Jude wakes Willem in the middle of the night asking for a ride to his doctor, Andy, saying he has had an “accident.” In the cab, Willem realizes Jude is holding a towel covered in blood to his arm. After seeing Jude, Andy tells Willem that he suspects Jude has attempted suicide, though Jude denies it. Willem has known that Jude regularly cuts himself since their college years, but when he tries to talk to Jude about it, Jude shuts down, so Willem has come to realize that continued friendship with Jude is conditional upon ignoring this self-harm. He tries to begin a conversation about the possible suicide attempt the next day back at the apartment, but Jude will not discuss it. He will not even agree to cancel the party they have planned to host that evening.
JB and Malcolm arrive before the other party guests, and the four go to the roof so JB can smoke, realizing only belatedly that neither Jude nor Willem has brought the key to the stairwell and they are stuck on the roof. Jude proposes that the other men lower him down to the fire escape so he can break in through his bedroom window. Although Willem strenuously objects, not wanting to risk any further possible injury to Jude, they have no other option because Jude has rigged his window lock in a particular way that only he knows how to handle. The difficult process of breaking in seems to draw Willem and Jude back together, reconciling them after Willem’s uncomfortable attempt at conversation earlier that day.
Chapters 2 and 3 of Part 1 continue to offer up several thematic red herrings that first-time readers probably assume will be pivotal for the rest of the novel. The tragedies in Willem’s past, for instance, seem significant, as do themes of racial and sexual identity formation as seen through Malcolm’s struggles. Much like the class differences raised in Chapter 1, however, these themes will quickly pale in comparison to the novel’s overwhelming preoccupation with Jude, which Chapter 3 begins to hint at and move toward. Malcolm’s discomfort with his own racial identity and lack of confidence in his own sexuality could easily be the focus of a novel, but this novel introduces them here only to lure the reader into the sense that this story will be much like other coming-of-age New York-based novels before turning the story in a completely different direction beginning in Part 2. Going forward, readers will see that topics like racial and sexual identity are not unimportant to Yanagihara but that this story is primarily concerned with a person who comes from exceptional suffering rather than a person who faces common identity conundrums.

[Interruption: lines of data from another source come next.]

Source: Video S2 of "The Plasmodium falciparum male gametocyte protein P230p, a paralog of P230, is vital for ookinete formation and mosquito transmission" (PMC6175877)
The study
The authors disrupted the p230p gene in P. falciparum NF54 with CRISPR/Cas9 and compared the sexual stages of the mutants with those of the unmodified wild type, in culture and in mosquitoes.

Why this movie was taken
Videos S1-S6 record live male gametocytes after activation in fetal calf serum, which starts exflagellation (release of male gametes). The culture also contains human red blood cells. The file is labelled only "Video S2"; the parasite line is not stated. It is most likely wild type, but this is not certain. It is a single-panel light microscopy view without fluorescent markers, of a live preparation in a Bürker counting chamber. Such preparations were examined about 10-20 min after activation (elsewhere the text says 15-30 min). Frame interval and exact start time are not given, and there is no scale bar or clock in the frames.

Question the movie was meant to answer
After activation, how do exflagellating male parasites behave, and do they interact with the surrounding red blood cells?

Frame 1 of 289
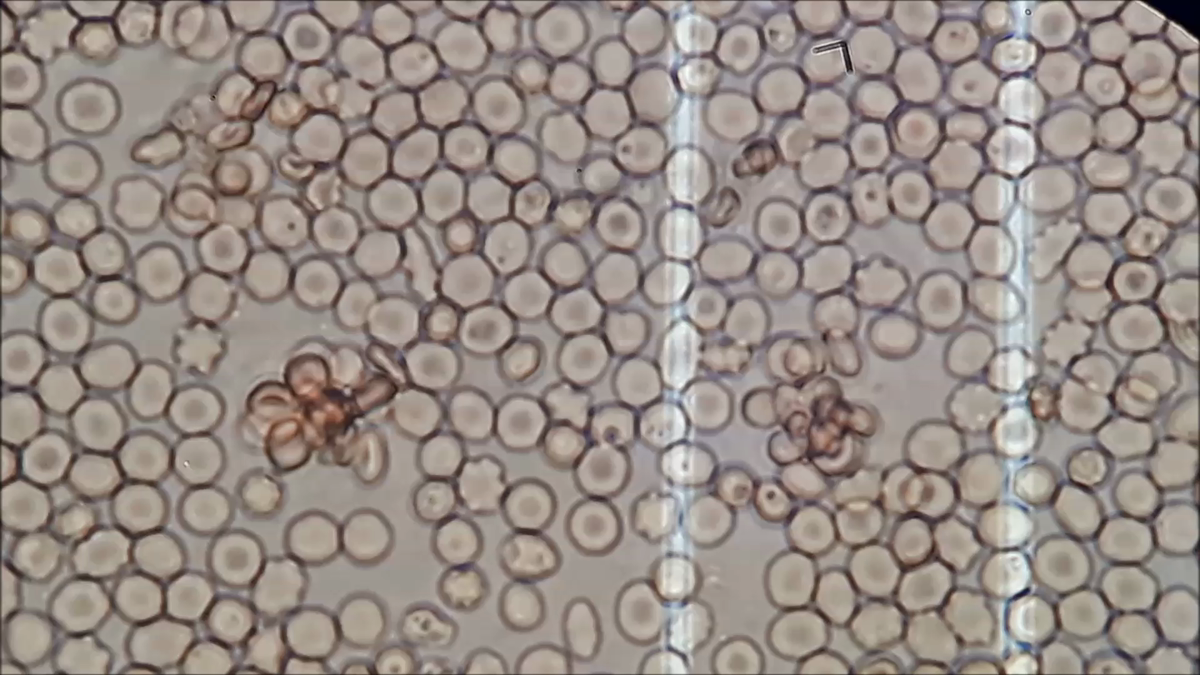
The system is a male *Plasmodium falciparum* gametocyte preparation surrounded by human red cells, most of them apparently uninfected. In the mosquito gut, cooling and xanthurenic acid activate the male gametocyte; here activation was done in fetal calf serum. Other work shows that within about 10-20 minutes the male replicates its genome three times, assembles eight axonemes in its cytoplasm, escapes its host red cell and releases up to eight flagellated gametes. The beating gametes commonly stick to nearby red cells, forming "exflagellation centres". This adhesion depends on parasite surface proteins, including P230, the paralogue of P230p. The experiment asks whether such binding occurs in the line filmed here, probably wild type.

Red cells have already gathered into two compact clusters, overlapping and tilted like petals around a dark core, while most others lie flat in a loose monolayer, some crenated. A looser group contains several cells turned on edge. The cell-poor spaces beside the compact clusters would fit neighbours having been drawn in, though uneven settling could also leave them. Each cluster probably surrounds an exflagellating male, but no flagellum is resolved, and a still cannot distinguish active tethering from passive clumping. Beating-driven tugging of the attached cells would be the deciding evidence.

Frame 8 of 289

While Chapter 2’s focus on JB’s art provides several more indicators of his privilege, such as his ability to rent out New York City art studio space in addition to his apartment, it also reveals the love for his friends that often goes unspoken. After struggling to find artistic inspiration for years, he finds it in images of his three closest friends. He paints them the way he sees them, each one bathed in an almost magical-looking light. Even as his world expands in the coming chapters as he grows more and more successful, he maintains this artistic focus, making a career out of rendering his friends’ candid moments in loving hues. The paintings reveal his steadfast love for each of them even when his words tell a different story.